LATIN AMERICAN POLICY

U.S. needs new thinking for Latin American policy

 

cmeacham@csis.orgAND R.EVAN ELLISEllisR9@ndu.edu

The United States’ hesitant response to the events currently underway in Venezuela highlights a continuing difficulty of U.S. policy towards the region: a dearth of new ideas.

While some of the brightest minds in the United States have spent the last decades wrestling with the Middle East and the war on terrorism, it is difficult to remember the last time the U.S. government articulated a compelling vision about our Latin American neighbors. There is no other part of the world whose fate is more intertwined with the United States, from the millions of immigrants in the United States with family in the region, to U.S. companies which sell their products to Latin Americans.

It is difficult to think of another power that has spent so little time thinking about neighbors so critical to its own prosperity, while spending so much time, money and creativity on problems so distant. For more than a century, Latin America was ancillary to an Atlantic-centered world dominated by the U.S. and Europe.

The region was a tapestry of contrasts between the cities and the neglected countryside. Even the internal wars and social conflicts which tore Latin America apart during the Cold War were part of an “Atlantic-centered” world, shaped by a struggle between Western democratic capitalism, and a westernized version of communism.

But, in less than a generation, the “globalization” of Latin America has changed each of these dynamics and choices. As most of Latin America thrusts into the broader world economy and embraces the telecommunications and Internet revolutions, no one to our south is truly “off the grid.”

The dichotomy between those “plugged in” to modernity, and those unseen, is breaking down, even if the inequalities associated with it persist. Today, the street vendor in Mexico City can be in daily contact via prepaid cell phone with family in Chiapas, and an immigrant from El Salvador in Washington, D.C., can send money to her mother and video chat with her daughter in San Vicente.

In addition to the “cellphone-smartphone-Facebook-Twitter” revolution, the region’s immersion into the “Community of the Pacific” has changed where its leaders and populations put their attention. New patterns of trade with the Chinese and other Asian countries, has fed the commodity boom, and with it changed the region profoundly. Today, Latin America is China’s second-largest overseas investment destination after Europe, and ranks among the leading export markets for much of the region.

The new economy of the Pacific means new options for Latin America, and challenges for which the U.S. has no playbook. While democracy, justice and human rights remain paramount, the U.S. needs new thinking to address the circumstances of the region today. A contemporary approach to the region should include:

•  Focus on the new “Pacific Community.” The U.S. should work to ensure that this new center of global economic vitality is shaped by principles that will ensure its stability and prosperity, regulatory transparency, free trade, and respect for physical and intellectual property. It should support and encourage new regional groupings embodying these values such as the Pacific Alliance, and join those in Asia aspiring to the same through initiatives such as the Trans-Pacific Partnership (TPP).

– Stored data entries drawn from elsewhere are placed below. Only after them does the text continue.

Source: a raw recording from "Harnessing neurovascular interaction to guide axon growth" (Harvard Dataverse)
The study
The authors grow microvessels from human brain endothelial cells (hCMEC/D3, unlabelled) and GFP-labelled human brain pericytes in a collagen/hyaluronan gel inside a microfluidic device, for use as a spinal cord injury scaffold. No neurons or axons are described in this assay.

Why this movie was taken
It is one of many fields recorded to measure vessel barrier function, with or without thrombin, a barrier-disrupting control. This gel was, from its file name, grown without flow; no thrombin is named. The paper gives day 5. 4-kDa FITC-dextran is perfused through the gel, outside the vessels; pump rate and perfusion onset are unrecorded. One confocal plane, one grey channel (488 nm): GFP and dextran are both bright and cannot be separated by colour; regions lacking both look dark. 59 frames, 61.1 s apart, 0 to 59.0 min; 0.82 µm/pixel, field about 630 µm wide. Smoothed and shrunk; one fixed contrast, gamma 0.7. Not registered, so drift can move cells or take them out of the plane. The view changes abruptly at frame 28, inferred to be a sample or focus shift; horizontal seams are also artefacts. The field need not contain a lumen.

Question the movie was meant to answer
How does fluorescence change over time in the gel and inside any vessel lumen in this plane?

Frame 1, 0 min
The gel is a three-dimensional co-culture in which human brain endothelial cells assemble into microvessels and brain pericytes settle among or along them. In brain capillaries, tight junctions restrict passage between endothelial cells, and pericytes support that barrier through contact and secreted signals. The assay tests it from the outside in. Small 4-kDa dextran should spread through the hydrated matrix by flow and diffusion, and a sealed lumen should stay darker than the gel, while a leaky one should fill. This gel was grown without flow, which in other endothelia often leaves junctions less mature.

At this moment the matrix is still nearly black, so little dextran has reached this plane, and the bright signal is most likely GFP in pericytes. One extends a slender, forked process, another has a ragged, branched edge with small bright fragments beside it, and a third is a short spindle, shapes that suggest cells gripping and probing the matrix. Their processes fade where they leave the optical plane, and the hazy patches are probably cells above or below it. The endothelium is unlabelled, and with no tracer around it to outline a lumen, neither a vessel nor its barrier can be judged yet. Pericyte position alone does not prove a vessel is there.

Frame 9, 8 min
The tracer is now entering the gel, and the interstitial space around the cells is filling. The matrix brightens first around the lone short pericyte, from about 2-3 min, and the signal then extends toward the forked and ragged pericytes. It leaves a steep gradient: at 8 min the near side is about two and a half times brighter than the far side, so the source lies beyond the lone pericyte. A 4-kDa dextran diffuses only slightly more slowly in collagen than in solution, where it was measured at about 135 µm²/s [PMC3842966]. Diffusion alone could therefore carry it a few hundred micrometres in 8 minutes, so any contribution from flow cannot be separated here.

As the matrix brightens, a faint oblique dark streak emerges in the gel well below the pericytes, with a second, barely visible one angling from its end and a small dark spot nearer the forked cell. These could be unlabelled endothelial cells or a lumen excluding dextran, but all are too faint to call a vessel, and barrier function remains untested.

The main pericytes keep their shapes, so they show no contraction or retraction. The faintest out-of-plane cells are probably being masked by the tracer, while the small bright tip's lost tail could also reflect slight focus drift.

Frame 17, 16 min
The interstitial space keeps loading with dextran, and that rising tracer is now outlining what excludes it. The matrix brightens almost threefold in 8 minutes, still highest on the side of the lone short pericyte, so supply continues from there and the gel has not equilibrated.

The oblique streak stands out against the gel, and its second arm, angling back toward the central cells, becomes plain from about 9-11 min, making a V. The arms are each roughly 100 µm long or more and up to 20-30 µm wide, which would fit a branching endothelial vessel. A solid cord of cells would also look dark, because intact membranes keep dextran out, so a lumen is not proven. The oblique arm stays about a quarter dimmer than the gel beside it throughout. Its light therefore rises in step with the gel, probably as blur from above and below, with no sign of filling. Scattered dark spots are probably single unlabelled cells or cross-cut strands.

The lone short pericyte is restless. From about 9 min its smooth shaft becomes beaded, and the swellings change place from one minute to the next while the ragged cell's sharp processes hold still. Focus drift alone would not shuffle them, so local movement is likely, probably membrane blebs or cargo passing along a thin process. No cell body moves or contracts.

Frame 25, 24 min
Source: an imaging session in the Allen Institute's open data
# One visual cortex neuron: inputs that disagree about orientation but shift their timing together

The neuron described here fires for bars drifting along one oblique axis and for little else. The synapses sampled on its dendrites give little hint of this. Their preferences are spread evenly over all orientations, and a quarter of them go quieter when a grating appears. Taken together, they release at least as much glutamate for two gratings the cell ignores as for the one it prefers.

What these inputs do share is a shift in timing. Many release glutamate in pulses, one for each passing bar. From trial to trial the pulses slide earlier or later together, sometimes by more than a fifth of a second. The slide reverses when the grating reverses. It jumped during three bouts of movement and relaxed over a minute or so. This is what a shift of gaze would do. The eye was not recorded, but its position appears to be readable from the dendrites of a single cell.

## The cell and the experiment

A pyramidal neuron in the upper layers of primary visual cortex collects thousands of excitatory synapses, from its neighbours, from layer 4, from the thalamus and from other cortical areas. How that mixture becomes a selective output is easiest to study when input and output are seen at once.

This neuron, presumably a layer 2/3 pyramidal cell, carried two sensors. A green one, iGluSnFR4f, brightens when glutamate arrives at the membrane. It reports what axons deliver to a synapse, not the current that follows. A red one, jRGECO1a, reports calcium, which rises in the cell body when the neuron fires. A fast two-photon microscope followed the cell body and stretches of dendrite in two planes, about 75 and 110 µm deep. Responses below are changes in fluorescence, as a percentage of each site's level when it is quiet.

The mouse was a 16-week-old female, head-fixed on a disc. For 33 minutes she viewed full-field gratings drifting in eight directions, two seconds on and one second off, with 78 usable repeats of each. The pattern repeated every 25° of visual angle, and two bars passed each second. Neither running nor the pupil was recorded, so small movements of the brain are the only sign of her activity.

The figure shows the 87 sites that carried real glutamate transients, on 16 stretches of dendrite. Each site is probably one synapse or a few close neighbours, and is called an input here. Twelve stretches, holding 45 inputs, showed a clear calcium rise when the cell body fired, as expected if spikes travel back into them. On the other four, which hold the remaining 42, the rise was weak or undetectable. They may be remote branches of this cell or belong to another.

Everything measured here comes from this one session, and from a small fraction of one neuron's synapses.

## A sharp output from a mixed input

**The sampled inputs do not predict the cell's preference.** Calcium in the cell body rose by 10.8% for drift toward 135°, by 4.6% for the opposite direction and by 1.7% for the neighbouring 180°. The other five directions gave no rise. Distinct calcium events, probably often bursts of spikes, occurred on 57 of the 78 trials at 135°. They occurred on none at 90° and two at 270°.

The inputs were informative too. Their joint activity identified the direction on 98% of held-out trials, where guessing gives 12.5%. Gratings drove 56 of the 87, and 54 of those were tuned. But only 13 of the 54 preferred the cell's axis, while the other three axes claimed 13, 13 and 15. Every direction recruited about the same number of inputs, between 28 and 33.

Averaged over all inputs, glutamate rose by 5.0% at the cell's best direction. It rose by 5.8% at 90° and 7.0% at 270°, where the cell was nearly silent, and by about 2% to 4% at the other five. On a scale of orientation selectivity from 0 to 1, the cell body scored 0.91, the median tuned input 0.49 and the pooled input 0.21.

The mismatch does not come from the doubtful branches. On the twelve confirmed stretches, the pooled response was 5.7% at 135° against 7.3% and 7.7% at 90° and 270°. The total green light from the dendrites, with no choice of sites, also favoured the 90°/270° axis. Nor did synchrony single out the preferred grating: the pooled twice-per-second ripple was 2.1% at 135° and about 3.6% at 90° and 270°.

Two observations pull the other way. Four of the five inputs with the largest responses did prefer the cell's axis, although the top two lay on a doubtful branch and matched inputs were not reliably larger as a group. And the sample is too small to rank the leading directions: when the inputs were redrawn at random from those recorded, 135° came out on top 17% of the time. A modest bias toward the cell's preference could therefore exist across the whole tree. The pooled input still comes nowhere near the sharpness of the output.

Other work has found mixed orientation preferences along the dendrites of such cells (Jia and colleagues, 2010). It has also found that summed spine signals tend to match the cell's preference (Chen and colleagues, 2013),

•  Embrace a comprehensive Immigration Policy. The United States is intimately connected to the region through the millions of Americans of Latin American descent with families there. A U.S. immigration policy grounded in the rule of law, but recognizing that the millions currently lacking legal status are part of our extended family, is a powerful way to demonstrate the cultural bond that the United States shares with Latin America, as well as the sincerity, respect for and compassion towards its people.

•  Presidential level advocacy. For the United States to convince Latin American countries of its commitment to the region, the message must come consistently from the top. The president must develop personal relationships with those leaders trying to propel their countries forward.

Our regional partners must know that we understand how the region is changing, and that we want to partner as equals, with those willing to partner with us. However, a modern day partnership must not only be raised at Latin American summits or “Latino” forums around the U.S., but also during the day-to-day work of a U.S. government equipped to help, but perceived to lack foresight, or to be too distracted to notice or care about the region.

Carl Meacham is director of the Americas Program at the Center for Strategic and International Studies. R. Evan Ellis is associate professor at the National Defense University.